E-commerce security 101
by November 9, 2023
Please note: This blog was originally published in 2019. It’s since been updated for accuracy and comprehensiveness.
Securing websites is not always an easy task, but when it comes to e-commerce, there are more aspects to consider. Your customers need to trust your company will safeguard their Personally Identifiable Information (PII). You can lose a large chunk of revenue and customers if you betray their trust by not doing your due diligence when it comes to securing your e-commerce website.
General steps to keep your site and customers safe
It’s important to have a general idea of how to keep your site safe. Whether you have an e-commerce store or not, updating your software, keeping strong passwords, and making backups of the site is a must.
It’s important to have a website security framework in place which will provide the basic necessities to build your security posture from. These steps are divided into many categories, but the main functions are to identify, protect, detect, respond, and recover.
PCI Compliance
Five of the major credit card companies have formed a set of Data Security Standards (DSS) for the Payment Card Industry (PCI) which mandates rules for e-commerce website security.
The standards were set to ensure the safety of your customer’s payment information. To keep your site PCI Compliant, you must have a website application firewall, change vendor-supplied default settings, and manage your users who handle payment card data, among other things.
The full list of requirements can be found on the PCI Security Standards Site.
SSL Encryption
Transport Layer Security (TLS) also known as Secure Sockets Layer (SSL) are names you’ll hear often regarding your e-commerce site. These are protocols for transferring data securely over a network, by allowing your website to use the HTTPS protocol.
Encrypting data is hugely important for an e-commerce site. To ensure that credit cards and personal information cannot be stolen by a Man in the Middle (MITM) attack, information is encrypted so that only the intended receiver can interpret the information (with use of public keys) and the certificate authentication provided by the SSL Certificate Authority (CA).
Intrusion Prevention System
If you’ve read through the recommendations in the articles I linked to above, you can see that a website application firewall is not only one of the first standards for PCI compliance, but also a very important part of maintaining general security standards for all sites.
A firewall will prevent intrusions by acting as a filter for incoming traffic to your site. Without a filter, your site is open to all sorts of requests from any IP that comes its way. With a firewall installed, you’ll have the power to block suspicious traffic and malicious activity before it can destroy your brand reputation.

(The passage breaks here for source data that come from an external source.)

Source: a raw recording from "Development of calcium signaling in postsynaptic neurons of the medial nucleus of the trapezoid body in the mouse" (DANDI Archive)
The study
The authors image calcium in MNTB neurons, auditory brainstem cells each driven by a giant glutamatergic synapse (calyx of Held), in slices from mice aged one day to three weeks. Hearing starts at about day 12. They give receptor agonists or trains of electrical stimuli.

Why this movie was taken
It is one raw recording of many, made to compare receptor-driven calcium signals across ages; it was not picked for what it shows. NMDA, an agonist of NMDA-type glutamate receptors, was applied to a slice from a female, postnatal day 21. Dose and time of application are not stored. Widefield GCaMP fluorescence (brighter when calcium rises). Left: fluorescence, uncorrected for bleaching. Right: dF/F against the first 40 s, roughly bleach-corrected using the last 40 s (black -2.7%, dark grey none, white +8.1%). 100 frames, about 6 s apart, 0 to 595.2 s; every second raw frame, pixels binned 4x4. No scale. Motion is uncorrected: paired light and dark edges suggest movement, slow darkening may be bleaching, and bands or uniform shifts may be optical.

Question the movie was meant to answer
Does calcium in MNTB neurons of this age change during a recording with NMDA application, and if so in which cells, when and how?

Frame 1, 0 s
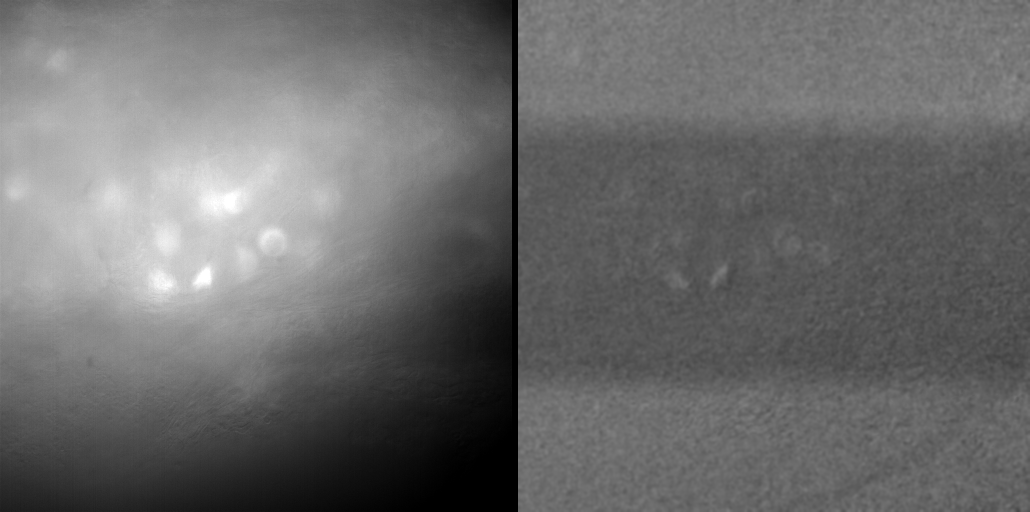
The principal neurons of the MNTB sit at rest here, before any identifiable response to NMDA. Each one is normally driven through a single calyx of Held, which wraps the soma and releases glutamate to relay precisely timed spikes; the neuron in turn sends glycinergic inhibition to other auditory brainstem nuclei. Fast transmission runs through AMPA receptors. NMDA receptors pass calcium, but need a co-agonist and enough depolarization to expel magnesium from the pore. In other work on this synapse, NMDA currents shrink around hearing onset, so at P21, more than a week later, the question is how much receptor-driven calcium entry remains, and whether pumps, buffers and voltage-gated calcium channels shape it.

About ten rounded somata stand out from hazy out-of-focus tissue, probably GCaMP-expressing principal neurons. One has a bright rim around a dimmer centre, as expected when the indicator is kept out of the nucleus. Brightness differs widely between cells, but expression, depth and resting calcium all contribute, so it does not rank their activity. In dF/F, a few somata lie only slightly above baseline, which could be early bleaching or slight movement as easily as calcium; the broad horizontal bands cross cells and neuropil alike and are optical.

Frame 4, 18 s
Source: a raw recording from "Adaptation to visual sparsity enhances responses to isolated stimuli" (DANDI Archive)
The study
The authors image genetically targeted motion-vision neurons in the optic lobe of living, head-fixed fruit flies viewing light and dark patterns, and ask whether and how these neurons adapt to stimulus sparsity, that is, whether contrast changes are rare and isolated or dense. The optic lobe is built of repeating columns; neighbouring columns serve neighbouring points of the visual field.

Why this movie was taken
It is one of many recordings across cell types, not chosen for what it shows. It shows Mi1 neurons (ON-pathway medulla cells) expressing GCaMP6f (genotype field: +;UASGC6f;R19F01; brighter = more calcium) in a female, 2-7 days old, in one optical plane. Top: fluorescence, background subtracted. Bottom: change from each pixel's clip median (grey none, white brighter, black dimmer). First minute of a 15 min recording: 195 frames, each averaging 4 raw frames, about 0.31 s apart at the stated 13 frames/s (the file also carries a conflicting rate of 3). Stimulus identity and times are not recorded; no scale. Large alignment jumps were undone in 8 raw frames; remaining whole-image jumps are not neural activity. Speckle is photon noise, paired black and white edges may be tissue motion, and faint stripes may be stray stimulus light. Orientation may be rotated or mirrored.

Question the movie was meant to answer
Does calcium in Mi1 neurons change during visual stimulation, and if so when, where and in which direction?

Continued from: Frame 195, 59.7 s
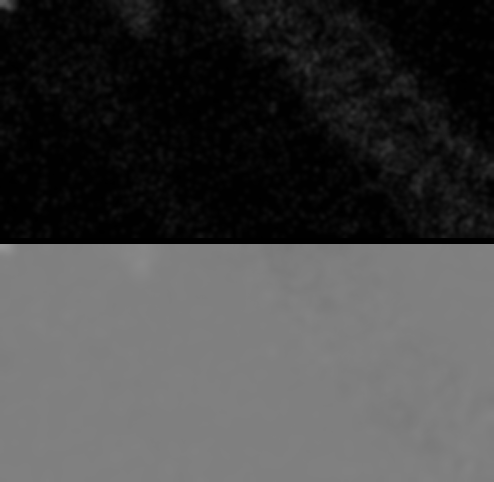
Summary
Mi1 neurons form a retinotopic sheet. From other work, light hyperpolarizes L1, reducing its glutamate release; this helps free Mi1 from chloride-channel inhibition, with GABA-gated channels also involved (PMC6845231), and Mi1 then excites T4. Here Mi1 calcium starts low and rises across nearly all visible columns by 4.6 s, the first of seven responses about 2.1 s apart, the last near 16.9 s, with each fall taking a second or more. The first spreads over about 0.4 s from the strongest cluster's end; the later six are shared to within about 0.1 s. The beat is gone by 19.4 s.

After a quiet spell, calcium rises along the sheet in four episodes, from about 25.5, 37.8, 45.8 and 54.5 s. Each first front runs from the leading end to the cluster, in about 0.5-0.8 s, except in the third, where it takes only 0.1-0.2 s. The leading end rises again at about 40.0 and 57.5 s, and weakly at 48.3 s. Rest separates the episodes, and calcium is near rest at 59.7 s. Both arbor margins act together, probably because the same columnar cells supply both. The likeliest drives are repeated wide-field brightening, then moving bright features. All times assume 13 frames/s.

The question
The movie answers much of it. Mi1 calcium clearly changes, and the main responses are increases: compare rest at 0.0 s with activity at 16.9 and 46.8 s. Dips slightly below the median are not good evidence of extra inhibition, because the median includes active periods. Nearly all visible columns share the early responses; later, the leading end precedes the cluster (25.8-27.1, 38.2-38.8 and 54.5-55.7 s). A second fly's Mi1 recording from the start of its session shows the same seven peaks to within a frame, the same silences, and four later responses at similar but not identical times, as expected if its columns view other places. Spontaneous activity is therefore very unlikely. With no stimulus record, light versus dark, response delay and stimulus form remain unresolved. Early peaks show no obvious weakening, but adaptation to sparsity cannot be judged.

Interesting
First, the two strong second rises run in opposite orders: back toward the leading end near 39.4-40.0 s, forward from it at 57.1-57.4 s, and neither drives the cluster to a second full response. Reversed motion in one and a second feature in the other could explain this. I am confident of the second rises, moderately of their order, unsure of the cause. Single-bar stimuli with logged times, with and without L1 silenced, would test this.

Second, only the first of the seven responses is clearly staggered (4.3-4.9 s), starting beyond the cluster and ending at the opposite end. The second fly lacks this, so it may reflect where the brightening began in this fly's view. Confidence is moderate. Uniform flashes with receptive-field mapping would test it.

Third, a rounded patch near the leading end brightens strongly near 27.4, 40.3 and 57.5 s but barely with the first fronts at 38.2 and 55.1 s, and dims slowly. It could belong to columns that mainly the second features reach, or to a compartment with slower clearance. Confidence is low, since focus shifts; another patch at the edge of the imaged area flickers about every 1.2 s with tissue movement and should not be read as calcium. Volumetric imaging of sparsely labelled Mi1 cells would decide.

There are multiple levels of firewalls for the layers of traffic on the site. Your host most likely has a firewall for connection to the server, but many hosting plans do not come with a firewall that will protect your site from traffic on Ports 80 and 443 for HTTP and HTTPS traffic, respectively. Be sure that you are leveraging both types of firewalls for optimum protection.
Monitor your site often
Security is not a static state. The threat landscape is ever-changing, meaning we all need to be on top of our game when it comes to checking logs and activities. You can have a firewall and do your best to secure every part of the site, but malware is not typically 100% preventable, and without strict attention to activity logs and modified files, you can be caught unaware and leave yourself open for attack.
Check your logs daily. Have knowledge of what is normal for the site and what is suspicious. Using the Sucuri plugin offers integrity monitoring, as well as activity auditing so that you are alerted to any changes on the site before your site is affected negatively.
Many businesses today receive most of their revenue online. E-commerce sites need to protect their customers — and by extension — their revenue. Take into consideration your website security framework and what you are doing to identify, protect, detect, respond, and recover.